Tant mieux – nous dit Geraint Anderson. Pendant douze ans, l’analyste financier a participé au grand poker monétaire. Mais il y a trois ans, écoeuré par l’arrogance du milieu, il a déballé : dans sa chronique « Cityboy » qu’il publiait à titre anonyme, il dévoilait les frasques du beau monde de la City : abus de drogues et débauche sexuelle, deals internes et reports illégaux de capitaux vers les paradis fiscaux.
Sa dernière prime, avant qu'il ne claque la porte, s'élève à 500 000 livres. Une compensation courante pour des horaires de travail inhumains et la pression permanente de devoir toujours réaliser plus de profit. Beaucoup ont eu leur part de gâteau dans la City : les courtiers, les investisseurs et aussi les politiques, car la City dégage à elle seule 14% du PIB de l’Angleterre. Pendant douze ans, Geraint était lui aussi accroc aux grands flux financiers.
Et pourtant, il a décroché et pour de bon. Quelques mois après avoir tourné le dos au monde de la finance, Geraint publie le roman « Cityboy » : l’histoire de l’analyste Steve Jones, qui entretient la bonne humeur de ses investisseurs à coups de drogues et de soirées. Dans la foulée, l’ex-analyste fournit la musique et la vidéo en annexe de son roman.

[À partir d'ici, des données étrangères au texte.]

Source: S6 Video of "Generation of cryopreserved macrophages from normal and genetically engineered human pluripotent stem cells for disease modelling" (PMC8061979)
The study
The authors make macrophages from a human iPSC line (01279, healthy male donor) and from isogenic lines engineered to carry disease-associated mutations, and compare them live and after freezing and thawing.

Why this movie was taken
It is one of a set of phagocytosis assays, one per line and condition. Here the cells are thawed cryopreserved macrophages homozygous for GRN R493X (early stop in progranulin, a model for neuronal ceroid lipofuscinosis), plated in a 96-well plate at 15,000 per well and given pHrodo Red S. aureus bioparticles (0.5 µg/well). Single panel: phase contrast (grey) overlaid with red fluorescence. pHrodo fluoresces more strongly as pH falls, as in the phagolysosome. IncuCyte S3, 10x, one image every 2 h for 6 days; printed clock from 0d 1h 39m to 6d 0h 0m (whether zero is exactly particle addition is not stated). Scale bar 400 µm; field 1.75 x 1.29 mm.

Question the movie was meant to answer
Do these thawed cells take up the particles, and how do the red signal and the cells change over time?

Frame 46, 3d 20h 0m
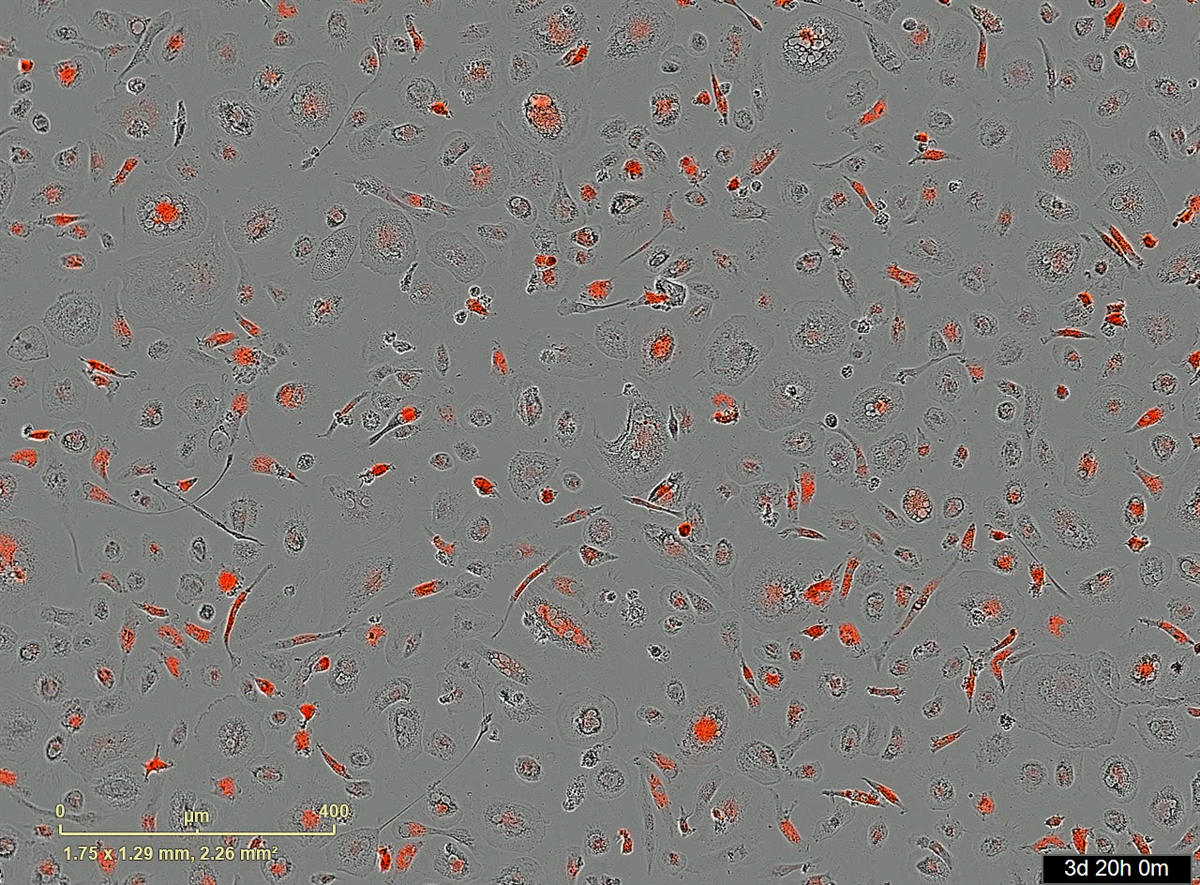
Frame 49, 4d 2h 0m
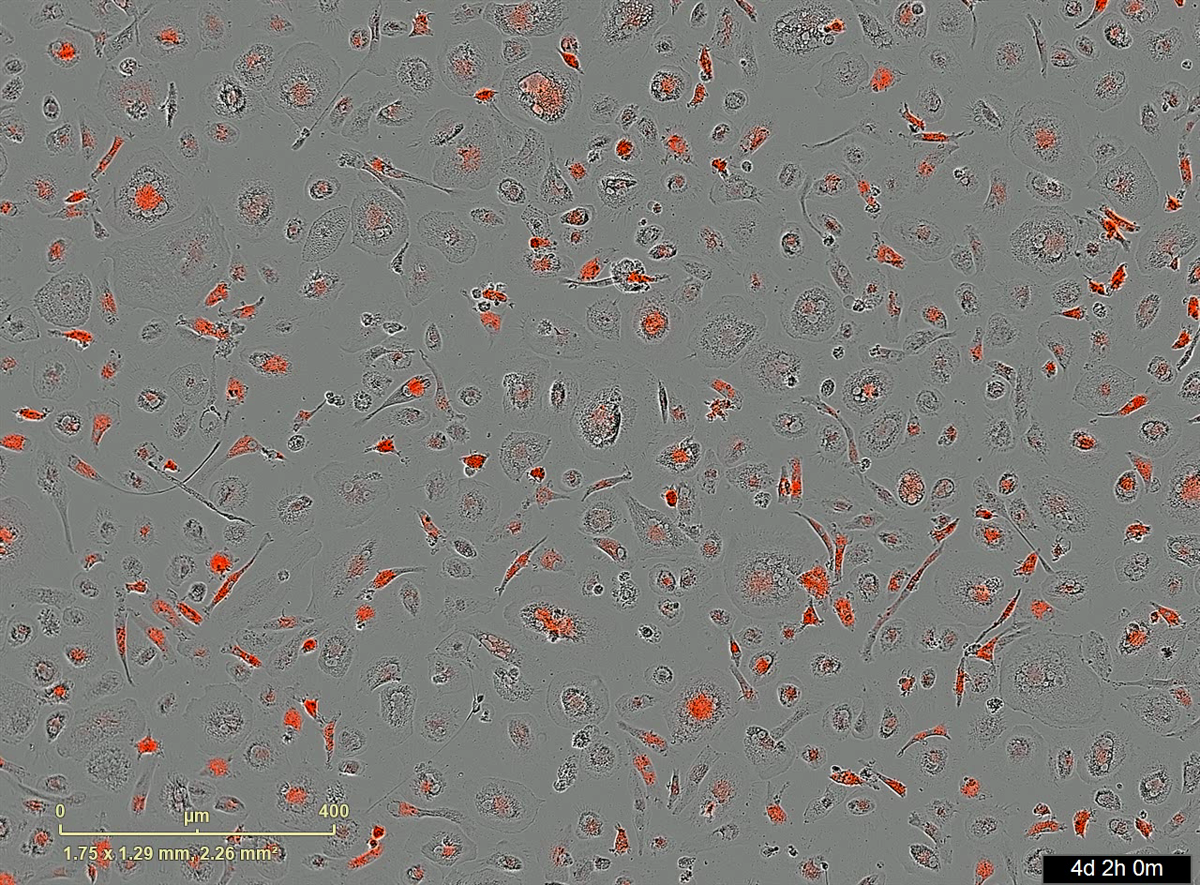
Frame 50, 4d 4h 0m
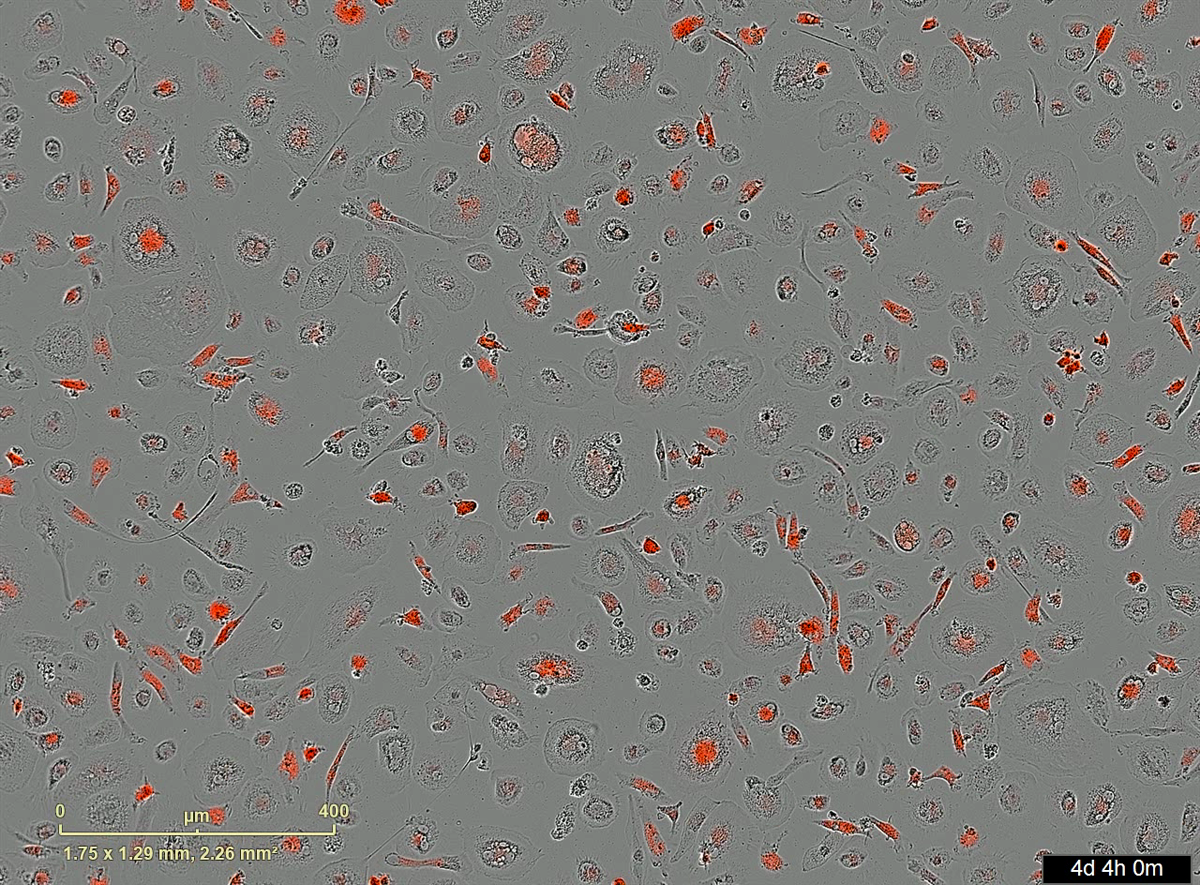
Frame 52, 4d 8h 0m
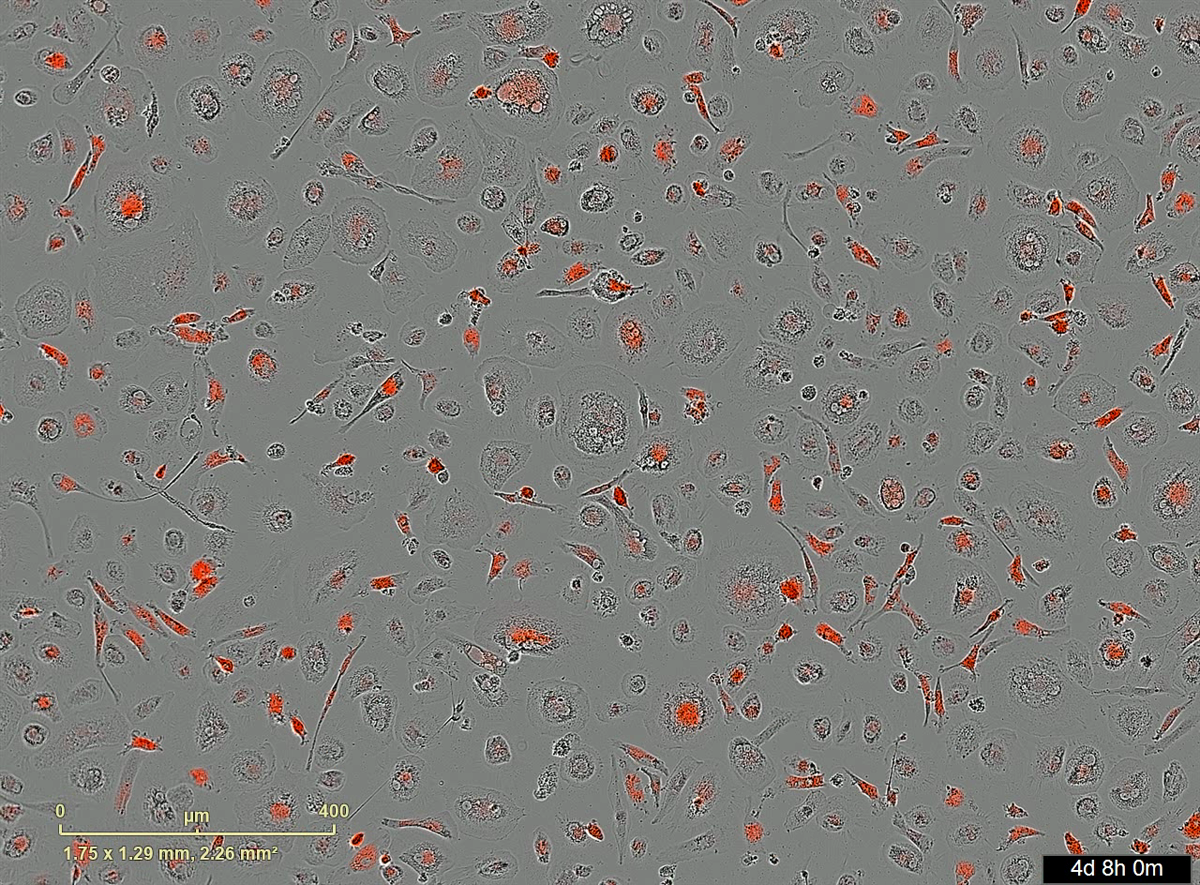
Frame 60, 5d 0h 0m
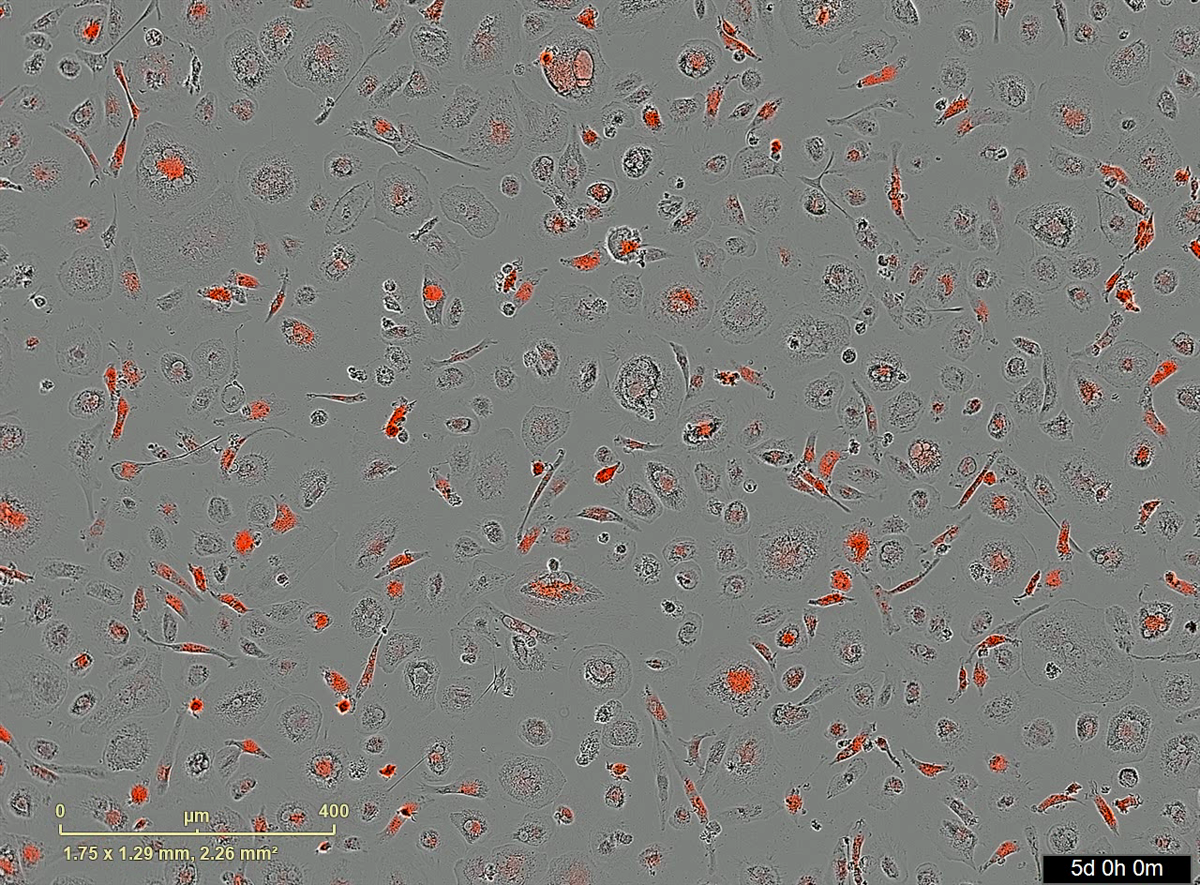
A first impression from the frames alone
Giant macrophage builds a smooth inclusion filled evenly with pHrodo to a sharp edge. Seen: a smooth, sharply bounded inclusion enlarges between about 3d 12h and 3d 16h. By 4d 8h there is a big one and a smaller one; one reaches about 50 µm long by 4d 14h, and one stays distinct and filled through 5d 8h. Most other cells hold pHrodo as grains, and other large cells have inclusions that stay clear and unfilled. Known: a soluble dye fragment spreads evenly in a swollen acid lumen, while intact particles give grains, and progranulin normally supports lysosomes. Inference: phagolysosomes may have fused or swollen into one large acid compartment holding dye released from broken-down particles. This would imply partial digestion and failed fission or resorption of the compartment. A link to GRN loss is a guess because one cell in one genotype shows it clearly.

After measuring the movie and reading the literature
Macrophage vacuole fills with particle dye, then shrinks
Days after eating dye-labelled bacterial particles, one giant macrophage (measured), and by eye one clear and one paler neighbour, held the dye in big smooth bubbles; in the measured cell the bubble's glow was paler when it looked larger and stronger when it looked smaller.

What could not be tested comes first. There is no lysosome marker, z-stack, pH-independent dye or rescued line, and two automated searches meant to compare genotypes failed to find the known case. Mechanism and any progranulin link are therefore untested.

Le livre s’est retrouvé en troisième position des meilleures ventes et les médias s’en sont emparé. La presse britannique a beau critiquer son revirement, Geraint n’en est pas moins résolu. A 36 ans, il fait toujours ce qu’il veut et renoue lentement mais sûrement avec son idéalisme d’antan. Il veut se repentir pendant 12 ans. Avec un matelas de 2,5 millions de livres et une maison dans l’ouest de Londres, il a de quoi rester serein, et a décidé de devenir redresseur de torts : il collecte des dons pour une école au Kenya et s’est attelé à la rédaction d’un livre sur la crise financière - Cityboy: 50 Ways to Survive the Crunch - illustré par la graphiste Sophie Lodge.